Он провел рукою по побледневшему лбу и закрыл глаза. Его натура никогда не знала удержу ни в гневе, ни в любви. Он говорил с жаром, как человек, уже не владеющий собою и не желающий думать о сдержанности ни в речах, ни в чувствах. Но говорил он искренне, от чистого сердца. Было видно, что скопившиеся в его груди страдание, восторг, страсть и преклонение вырвались наконец на волю неудержимым потоком слов. Лигии его речи показались кощунственными, но сердце у нее так отчаянно билось, точно хотело разорвать стеснявшую грудь тунику. Она не могла совладать с жалостью к Виницию и к его страданиям. Ее волновало почтение, с каким он к ней обращался. Она чувствовала, что ее безгранично любят, обожествляют, что этот могучий, опасный человек теперь принадлежит ей душою и телом, как раб, и сознание его покорности и своей власти над ним наполняло ее счастьем. В памяти мгновенно возникало прошлое. Он снова был для нее тем великолепным и прекрасным, как языческий бог, Виницием, который в доме Авла говорил ей о любви, как бы пробуждая от сна ее тогда еще полудетское сердце; был тем, чьи поцелуи она еще чувствовала на своих губах и из чьих объятий вырвал ее на Палатине Урс, словно из огня унес. Но теперь, глядя на мужественное лицо, исполненное восторга и страдания, на бледный его лоб и умоляющие глаза, на этого раненого, сраженного любовью, пылкого, преклоняющегося перед нею и покорного ей юношу, она увидела его таким, каким хотела бы видеть тогда, прежде, и какого могла бы тогда полюбить всею душой, — и он был ей дороже, чем когда-либо.
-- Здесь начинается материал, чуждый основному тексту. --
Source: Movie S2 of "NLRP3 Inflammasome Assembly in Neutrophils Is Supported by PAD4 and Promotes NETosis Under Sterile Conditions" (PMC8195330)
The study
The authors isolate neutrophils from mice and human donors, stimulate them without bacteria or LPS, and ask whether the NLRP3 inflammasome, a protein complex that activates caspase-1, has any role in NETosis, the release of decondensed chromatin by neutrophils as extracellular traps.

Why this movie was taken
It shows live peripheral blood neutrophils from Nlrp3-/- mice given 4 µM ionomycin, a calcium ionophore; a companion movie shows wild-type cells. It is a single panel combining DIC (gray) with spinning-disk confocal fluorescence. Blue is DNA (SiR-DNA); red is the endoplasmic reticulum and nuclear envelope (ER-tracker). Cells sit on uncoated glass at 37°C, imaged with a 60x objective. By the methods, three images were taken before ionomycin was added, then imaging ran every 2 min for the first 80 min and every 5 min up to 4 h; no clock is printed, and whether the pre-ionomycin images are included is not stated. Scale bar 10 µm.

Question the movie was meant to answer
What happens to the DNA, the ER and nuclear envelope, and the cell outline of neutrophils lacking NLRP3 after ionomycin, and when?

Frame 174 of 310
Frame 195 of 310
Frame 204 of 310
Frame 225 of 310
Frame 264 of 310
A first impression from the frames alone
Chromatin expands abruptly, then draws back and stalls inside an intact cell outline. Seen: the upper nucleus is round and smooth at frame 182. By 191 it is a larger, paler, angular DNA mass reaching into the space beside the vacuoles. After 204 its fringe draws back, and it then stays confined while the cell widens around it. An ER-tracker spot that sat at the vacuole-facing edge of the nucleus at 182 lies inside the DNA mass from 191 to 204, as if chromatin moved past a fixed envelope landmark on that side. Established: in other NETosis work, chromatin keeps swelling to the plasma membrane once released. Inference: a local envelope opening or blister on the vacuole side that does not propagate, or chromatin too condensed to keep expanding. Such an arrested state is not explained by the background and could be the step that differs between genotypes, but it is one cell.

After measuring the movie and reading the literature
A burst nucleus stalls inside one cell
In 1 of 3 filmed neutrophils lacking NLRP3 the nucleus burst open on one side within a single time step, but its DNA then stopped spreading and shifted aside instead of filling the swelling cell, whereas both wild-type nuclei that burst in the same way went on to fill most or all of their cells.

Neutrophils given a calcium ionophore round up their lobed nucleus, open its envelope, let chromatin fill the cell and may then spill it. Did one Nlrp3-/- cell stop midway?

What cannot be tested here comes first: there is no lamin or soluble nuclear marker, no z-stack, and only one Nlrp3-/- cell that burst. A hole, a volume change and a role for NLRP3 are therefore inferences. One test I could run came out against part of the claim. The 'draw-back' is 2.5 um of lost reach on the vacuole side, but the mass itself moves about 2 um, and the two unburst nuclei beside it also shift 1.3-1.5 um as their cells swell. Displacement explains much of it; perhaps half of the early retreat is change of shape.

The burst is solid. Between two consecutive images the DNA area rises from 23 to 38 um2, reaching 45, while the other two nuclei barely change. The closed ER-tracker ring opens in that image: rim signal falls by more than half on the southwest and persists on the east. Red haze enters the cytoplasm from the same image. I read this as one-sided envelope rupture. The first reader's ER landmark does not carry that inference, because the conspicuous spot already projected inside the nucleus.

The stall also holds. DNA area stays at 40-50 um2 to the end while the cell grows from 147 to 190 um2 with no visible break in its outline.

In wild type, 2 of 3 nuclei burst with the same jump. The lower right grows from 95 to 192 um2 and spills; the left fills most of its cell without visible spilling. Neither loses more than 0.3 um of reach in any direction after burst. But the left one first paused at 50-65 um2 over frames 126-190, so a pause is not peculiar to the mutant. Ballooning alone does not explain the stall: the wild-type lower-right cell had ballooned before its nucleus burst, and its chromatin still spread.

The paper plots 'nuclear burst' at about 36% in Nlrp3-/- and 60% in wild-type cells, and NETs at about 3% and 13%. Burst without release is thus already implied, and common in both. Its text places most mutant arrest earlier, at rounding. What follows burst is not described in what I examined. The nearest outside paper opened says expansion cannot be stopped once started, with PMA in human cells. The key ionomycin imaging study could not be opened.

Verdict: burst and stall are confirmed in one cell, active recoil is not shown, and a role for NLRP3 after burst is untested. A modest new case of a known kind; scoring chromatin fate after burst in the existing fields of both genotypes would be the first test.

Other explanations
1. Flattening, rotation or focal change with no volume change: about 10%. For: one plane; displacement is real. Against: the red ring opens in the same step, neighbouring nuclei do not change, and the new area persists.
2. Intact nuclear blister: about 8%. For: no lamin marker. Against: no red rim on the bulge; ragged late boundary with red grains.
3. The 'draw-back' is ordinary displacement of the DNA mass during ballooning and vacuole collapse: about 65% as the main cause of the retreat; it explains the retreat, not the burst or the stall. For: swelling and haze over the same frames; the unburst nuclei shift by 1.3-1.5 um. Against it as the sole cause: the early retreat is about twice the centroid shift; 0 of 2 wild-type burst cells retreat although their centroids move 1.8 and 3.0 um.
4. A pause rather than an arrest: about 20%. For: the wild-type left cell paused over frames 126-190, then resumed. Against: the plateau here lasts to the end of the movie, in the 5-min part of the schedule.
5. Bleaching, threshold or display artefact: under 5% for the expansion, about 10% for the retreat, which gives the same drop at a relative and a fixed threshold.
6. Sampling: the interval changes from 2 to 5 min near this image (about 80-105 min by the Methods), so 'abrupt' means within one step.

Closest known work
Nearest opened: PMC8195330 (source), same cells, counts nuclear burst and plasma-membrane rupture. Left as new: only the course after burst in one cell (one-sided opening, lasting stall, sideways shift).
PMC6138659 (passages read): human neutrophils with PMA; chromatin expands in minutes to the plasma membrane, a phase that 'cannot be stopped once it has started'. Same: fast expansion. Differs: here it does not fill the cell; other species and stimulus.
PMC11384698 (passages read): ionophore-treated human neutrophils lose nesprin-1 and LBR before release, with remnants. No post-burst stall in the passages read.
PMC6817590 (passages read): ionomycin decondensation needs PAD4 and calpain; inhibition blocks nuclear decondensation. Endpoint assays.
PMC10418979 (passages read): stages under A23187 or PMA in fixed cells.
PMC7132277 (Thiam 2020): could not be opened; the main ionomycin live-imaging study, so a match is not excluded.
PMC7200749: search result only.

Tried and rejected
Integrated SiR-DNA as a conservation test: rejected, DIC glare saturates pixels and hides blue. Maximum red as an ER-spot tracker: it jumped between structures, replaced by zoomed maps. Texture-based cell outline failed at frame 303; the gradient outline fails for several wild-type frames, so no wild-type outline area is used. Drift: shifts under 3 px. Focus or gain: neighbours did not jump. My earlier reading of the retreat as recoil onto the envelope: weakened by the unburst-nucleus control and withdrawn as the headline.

Внезапно она поняла, что может прийти минута, когда его любовь, как вихрь, захватит ее и унесет, и тут она испытала то же чувство, какое было у него: будто она стоит на краю пропасти. И для этого покинула она дом Авла? Для этого спасалась бегством? Для этого так долго пряталась в бедных кварталах города? И кто он, этот Виниций? Августиан, солдат и придворный Нерона! Ведь он был участником разврата и безумств императора, что было видно по тому пиру, которого Лигия не могла забыть; ведь он вместе с прочими ходил в храмы и приносил жертвы нечистым божествам, в которых, может, и не верил, но отдавал им установленную обычаем дань. Ведь он преследовал ее, чтобы сделать своею рабой и любовницей, увести в страшный мир роскоши, наслаждения, злодейств и бесчинств, вопиющих о гневе и мести господних. Правда, ей казалось, он изменился, но вот давеча он сам сказал, что, если она будет думать о Христе больше, чем о нем, то он готов Христа возненавидеть. Одна мысль о какой-либо иной любви, чем любовь к Христу, думала Лигия, — это уже грех против него и против его учения, а когда она заметила, что где-то в глубине ее души могут пробудиться другие чувства и желания, ей стало тревожно за свое будущее и свое сердце.